» THE PROBLEM
Word for word, copy the lines from the one with "The authors measure" to the last line of the data below, counting both, and keep every picture out.
____________
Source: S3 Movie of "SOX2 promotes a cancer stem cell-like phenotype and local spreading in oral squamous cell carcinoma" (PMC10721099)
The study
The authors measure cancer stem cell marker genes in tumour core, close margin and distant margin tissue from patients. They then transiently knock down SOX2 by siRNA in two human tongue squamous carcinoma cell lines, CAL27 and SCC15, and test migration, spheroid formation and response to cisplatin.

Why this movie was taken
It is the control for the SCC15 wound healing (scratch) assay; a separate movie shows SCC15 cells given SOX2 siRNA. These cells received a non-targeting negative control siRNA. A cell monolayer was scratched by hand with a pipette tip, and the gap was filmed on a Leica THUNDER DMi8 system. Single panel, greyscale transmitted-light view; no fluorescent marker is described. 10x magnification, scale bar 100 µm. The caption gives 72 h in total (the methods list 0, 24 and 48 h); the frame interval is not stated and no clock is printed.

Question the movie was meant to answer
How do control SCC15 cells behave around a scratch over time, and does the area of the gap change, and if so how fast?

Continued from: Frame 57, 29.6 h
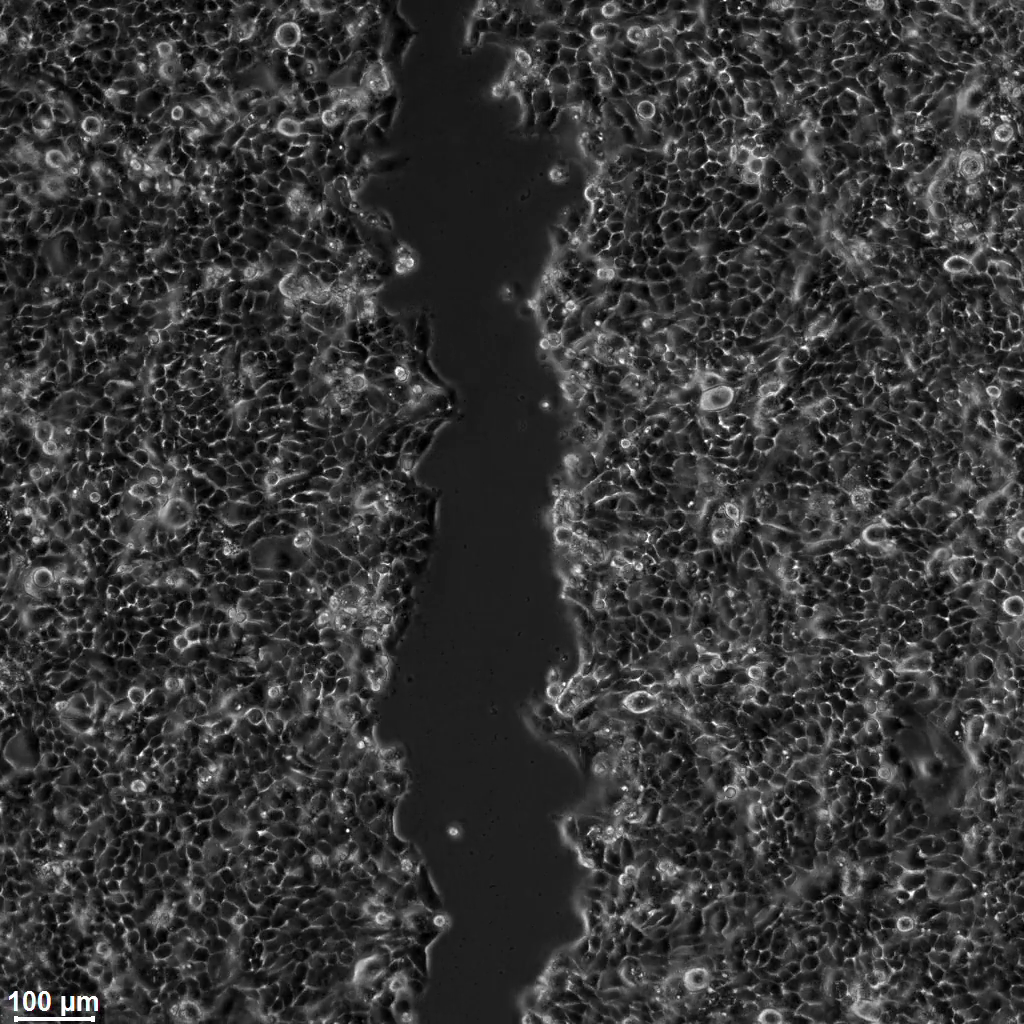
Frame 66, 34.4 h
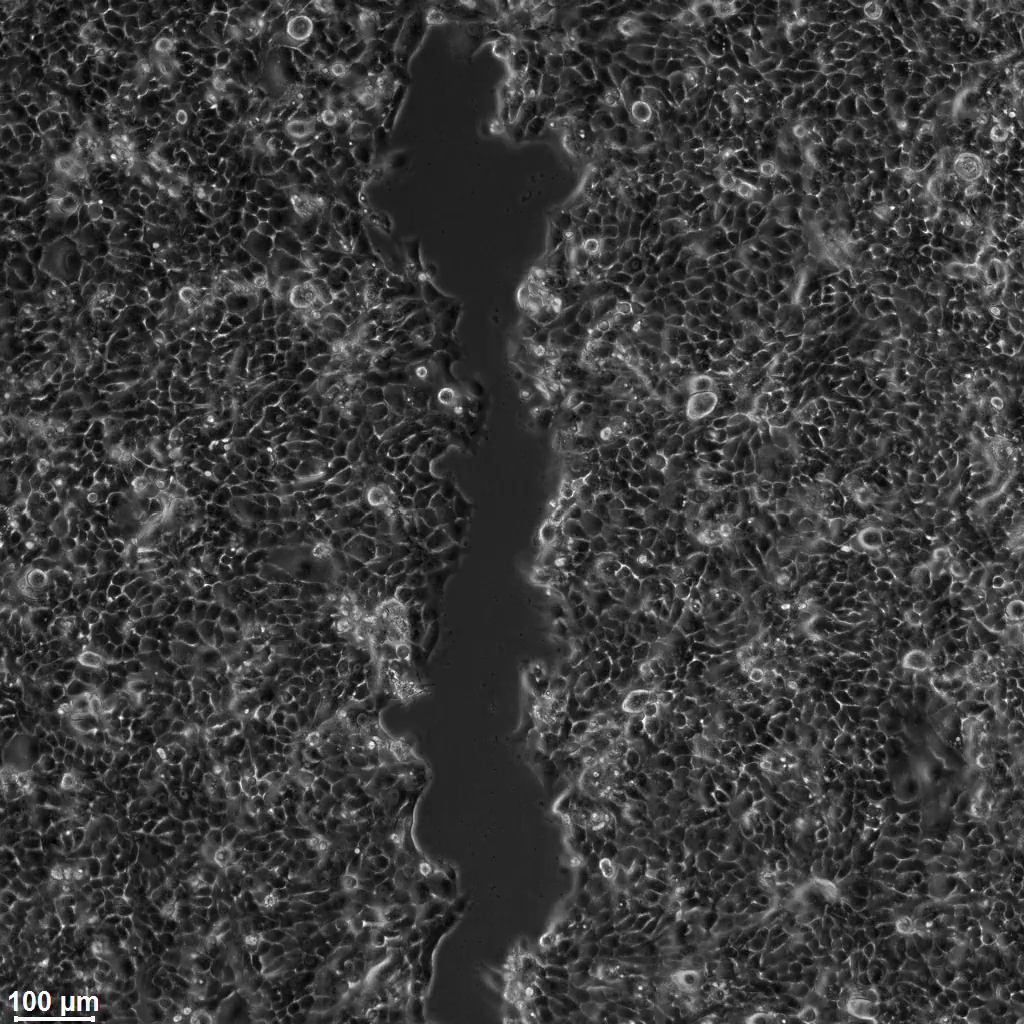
The SCC15 fronts make their first contact: at the upper end of the visible wound, a gap of roughly 90 µm is bridged by about 34 h. Elsewhere the mean gap falls from about 170 to 115–120 µm, roughly 11 µm/h, close to the pace of the preceding hours.

The left front now leads, gaining about 35–40 µm along its middle against 20–25 µm opposite. A flat, dark patch roughly 190 µm behind it moves about 30 µm forward, so followers are recruited on this side too.

The right-hand group with the broad lamella stalls, its bright oval follower stationary, while the notch below fills by about 50 µm. Between about 32 and 33.5 h several flat cells just behind that lamella round up into a cluster of small round cells, probably by mitosis, and flatten again by 34.4 h. Rounding cells give up traction, so this could add to the stall. Leadership looks transient, with junction-coupled neighbours catching up. Division continues elsewhere in both sheets.

Some bays resist: the widest, below the new bridge, stays near 250 µm. A left-hand pocket also persists beside a clump of rounded cells that turns granular, possibly dying. Where the fronts meet, new junctions probably suppress protrusion, though neither is visible.

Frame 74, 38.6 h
____________
» EXERCISE RESULT
The authors measure cancer stem cell marker genes in tumour core, close margin and distant margin tissue from patients. They then transiently knock down SOX2 by siRNA in two human tongue squamous carcinoma cell lines, CAL27 and SCC15, and test migration, spheroid formation and response to cisplatin.

Why this movie was taken
It is the control for the SCC15 wound healing (scratch) assay; a separate movie shows SCC15 cells given SOX2 siRNA. These cells received a non-targeting negative control siRNA. A cell monolayer was scratched by hand with a pipette tip, and the gap was filmed on a Leica THUNDER DMi8 system. Single panel, greyscale transmitted-light view; no fluorescent marker is described. 10x magnification, scale bar 100 µm. The caption gives 72 h in total (the methods list 0, 24 and 48 h); the frame interval is not stated and no clock is printed.

Question the movie was meant to answer
How do control SCC15 cells behave around a scratch over time, and does the area of the gap change, and if so how fast?

Continued from: Frame 57, 29.6 h
Frame 66, 34.4 h
The SCC15 fronts make their first contact: at the upper end of the visible wound, a gap of roughly 90 µm is bridged by about 34 h. Elsewhere the mean gap falls from about 170 to 115–120 µm, roughly 11 µm/h, close to the pace of the preceding hours.

The left front now leads, gaining about 35–40 µm along its middle against 20–25 µm opposite. A flat, dark patch roughly 190 µm behind it moves about 30 µm forward, so followers are recruited on this side too.

The right-hand group with the broad lamella stalls, its bright oval follower stationary, while the notch below fills by about 50 µm. Between about 32 and 33.5 h several flat cells just behind that lamella round up into a cluster of small round cells, probably by mitosis, and flatten again by 34.4 h. Rounding cells give up traction, so this could add to the stall. Leadership looks transient, with junction-coupled neighbours catching up. Division continues elsewhere in both sheets.

Some bays resist: the widest, below the new bridge, stays near 250 µm. A left-hand pocket also persists beside a clump of rounded cells that turns granular, possibly dying. Where the fronts meet, new junctions probably suppress protrusion, though neither is visible.

Frame 74, 38.6 h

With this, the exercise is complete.